Ο θρίαμβος της Ταϊβάν επί του κορονοϊού

How Taiwan triumphed over Covid as the UK faltered

Taipei’s success shows lives might have been saved had the UK government acted differently

by Emma Graham-Harrison and Helen Davidson
Mar
. 24, 2021

Along central Taipei’s busy Yongkang Street crowds spill out of restaurants and bars every evening, mingling with people queueing outside popular eateries for a tiny table to cram around with groups of friends. Children out way past their bedtime run amok over the play equipment in a nearby park, shrieking and laughing as their parents chat nearby.

In London, it would be unthinkable. In the Taiwanese capital, it is just another spring evening.

Taiwan has ridden out the coronavirus pandemic mostly unscathed, while Britain has been crippled economically and in human terms. The death, disease and mental health crises sparked by lockdown have all exacted a heavy toll.

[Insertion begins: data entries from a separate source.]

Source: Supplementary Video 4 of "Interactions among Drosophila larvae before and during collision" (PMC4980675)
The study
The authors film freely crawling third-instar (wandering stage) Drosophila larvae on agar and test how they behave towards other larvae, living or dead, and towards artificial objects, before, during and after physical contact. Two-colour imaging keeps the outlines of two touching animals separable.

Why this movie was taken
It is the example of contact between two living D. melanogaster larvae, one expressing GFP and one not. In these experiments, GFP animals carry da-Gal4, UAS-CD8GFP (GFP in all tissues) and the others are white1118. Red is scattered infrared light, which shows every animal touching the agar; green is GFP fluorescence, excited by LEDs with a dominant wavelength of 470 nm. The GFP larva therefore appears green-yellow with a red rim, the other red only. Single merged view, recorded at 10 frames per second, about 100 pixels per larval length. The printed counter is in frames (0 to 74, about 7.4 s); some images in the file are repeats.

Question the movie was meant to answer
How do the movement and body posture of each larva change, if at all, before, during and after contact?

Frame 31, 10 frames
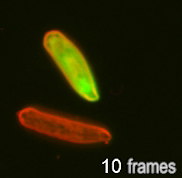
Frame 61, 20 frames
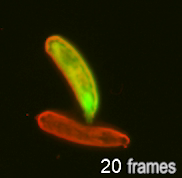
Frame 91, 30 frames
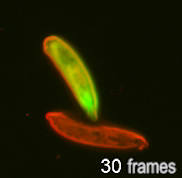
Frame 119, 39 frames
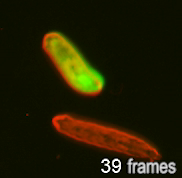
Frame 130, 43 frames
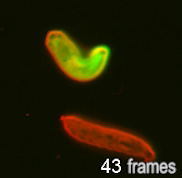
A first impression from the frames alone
Toucher freezes for about two seconds with its head apparently lifted, then withdraws soon after the neighbour's flank swells back toward it. Seen: from clock 16 the GFP head tip reaches or nearly reaches the flank and loses its infrared rim. Trunk, tail and internal GFP pattern then stay almost unchanged until about clock 35. The gap seems to open near clock 24 and narrow again near 31-35 as the neighbour's peristaltic wave passes, and withdrawal follows at 37-39. Known: in this imaging the infrared signal needs contact with the agar, so a rimless, dim tip suggests a raised head, and gentle anterior touch usually causes prompt withdrawal. Inference: the first contact may start sampling by taste or touch, with withdrawal triggered by a second push from the moving flank. Alternatively, the larva withdraws after a fixed sampling time. Companion movies with inert targets also show lingering of two to three seconds, which favours the fixed-time reading.

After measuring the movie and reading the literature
Touching larva pauses two seconds; already published
A fly larva that touches another's side holds almost still for about two seconds and then pulls back; the pause is what the source paper describes, and this one film cannot show that the neighbour's movement ends it.

First, what could not be tested: whether the neighbour's movement ends the pause needs many living encounters, and there is one; whether the head is raised needs a side view.

The larva that makes contact does stop. After its head reaches the neighbour's flank, frame-to-frame change in head and body drops to a few grey levels for about two seconds, then rises more than tenfold as it pulls away. The neighbour keeps crawling, and every third image is new, so this is not a frozen film.

Two details need correcting. The stillness is broken: at clock 24-26 the head backs off about two pixels and shifts sideways, and this, not the flank, opens the gap. And the flank does not swell before withdrawal: at clock 31-33 both edges of the neighbour move about two pixels in the same direction at constant width. The head leaves 0.3-0.5 s later.

A raised head is plausible only. The tip's GFP signal is lower in settled contact than when clear of the neighbour, but its infrared signal overlaps the range seen in free crawling. Shadowing would look similar.

Does the displacement trigger withdrawal? The evidence leans against needing it. The neighbour moves during nearly all of the pause, so some coincidence is expected. In 2 of 2 companion collision movies, larvae pause against a motionless artificial or dead larva and still withdraw. Published median collision length is similar for living and artificial partners, 2.5 and 2.3 s, although longer for dead ones, 4.2 s. A fixed timer fits poorly with Supplementary Figure 2, where collisions end with constant probability.

The pause is the central result of the source paper, named the KISS phase and interpreted as sampling by touch and taste. This encounter is printed in Figure 3g with the pause marked. Classical gentle-touch work reports withdrawal first and hesitation second; the reverse order in collisions is already the source paper's finding.

What is left unprinted is small: one brief interruption, seen with the living partner and in 0 of 2 motionless-target movies, where the head drifts slowly instead. Passive drag by the moving flank could explain it. Judgement (inference): an ordinary example of the published pause, about 90% likely to need no partner-driven trigger; no claim is made beyond the three collision movies examined.

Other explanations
1. Neighbour's push ends the pause. The needed test, withdrawal time against stride phase over many encounters, cannot be run. For: a 2 px flank shift 0.3-0.5 s before withdrawal (1 encounter). Against: the neighbour moves during nearly all of the pause, so coincidence is easy; the head did not move at the shift; 2 of 2 larvae leave motionless targets; published median collision is 2.3 s with still artificial larvae against 2.5 s with living ones. Not all against: dead larvae hold contact longer, 4.2 s. About 4%.
2. Fixed sampling time. For: pauses of about 2-3 s in 3 of 3 movies. Against: Supplementary Fig. 2 shows a near-exponential fall in collision lengths and states constant probability of termination; this concerns collision length, not the pause itself. About 3% as a strict timer.
3. The shift at clock 24-26 is passive drag by the flank. For: in the neighbour's direction of travel, absent with 2 of 2 still targets. Against: the tip also backs off and the body moves. About 35% for that shift alone.
4. The dim tip is shadowing or optical coupling beside the neighbour, not lifting. Needs a side view; about 35%.
5. Repeated frames. Rejected: every third image is new and the neighbour keeps crawling.

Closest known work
Nearest, opened: PMC4980675 (source paper), same encounter and same pause. Left as new: only the brief interruption and the size and timing of the neighbour's shift, in 1 encounter.
PMC3514245 (passages opened): gentle anterior touch gives quick withdrawal, brief hesitation, head swings and reorientation; differs in that withdrawal comes first, whereas here the pause precedes it.
PMC4270068 (abstract opening only): larval pheromones sensed by a ppk23/ppk29 neuron, a possible sampled cue.
PMC3549958 (abstract only): the imaging method.
PMC7173939, PMC3748116 (abstracts only): larval reactions to mechanical stimuli, not larva-larva contact.

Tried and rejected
A first gap measure with a dilated mask had a floor of 2.2 px; replaced by edge profiles and valley brightness. The raw flank threshold at the tip was noisy; column-averaged edge used. One registration script failed. Flank texture registration was weak (correlation 0.70-0.99) and head registration to whole pixels missed the small shift at clock 24-26, so neither carries a claim. IR/GFP ratio did not separate contact from free crawling. Swelling rejected: both edges move. My earlier wording that head movements follow completed neighbour waves was withdrawn: the second wave is still running at withdrawal. Side views and neuron silencing are not available.

Both are islands ruled by democratic government, their large populations – more than 22 million people live in Taiwan – mostly crowded into cities, with public health systems that mean medical care is widely accessible.

At the end of 2019, both were heavily exposed to travellers carrying coronavirus: Britain because of its status as an international travel hub; Taiwan because closely woven cultural and economic ties meant hundreds of planes crossed the narrow strait to mainland China – where the virus was first detected – weekly.

A little over a year later, Britain has one of the world’s worst death rates, with more than 130,000 people lost to the virus and more than 4 million people infected. Taiwan has lost 10 people, and had just 1,000 documented cases, the vast majority of them among quarantined travellers.

The root of the difference lies in the approach their governments took.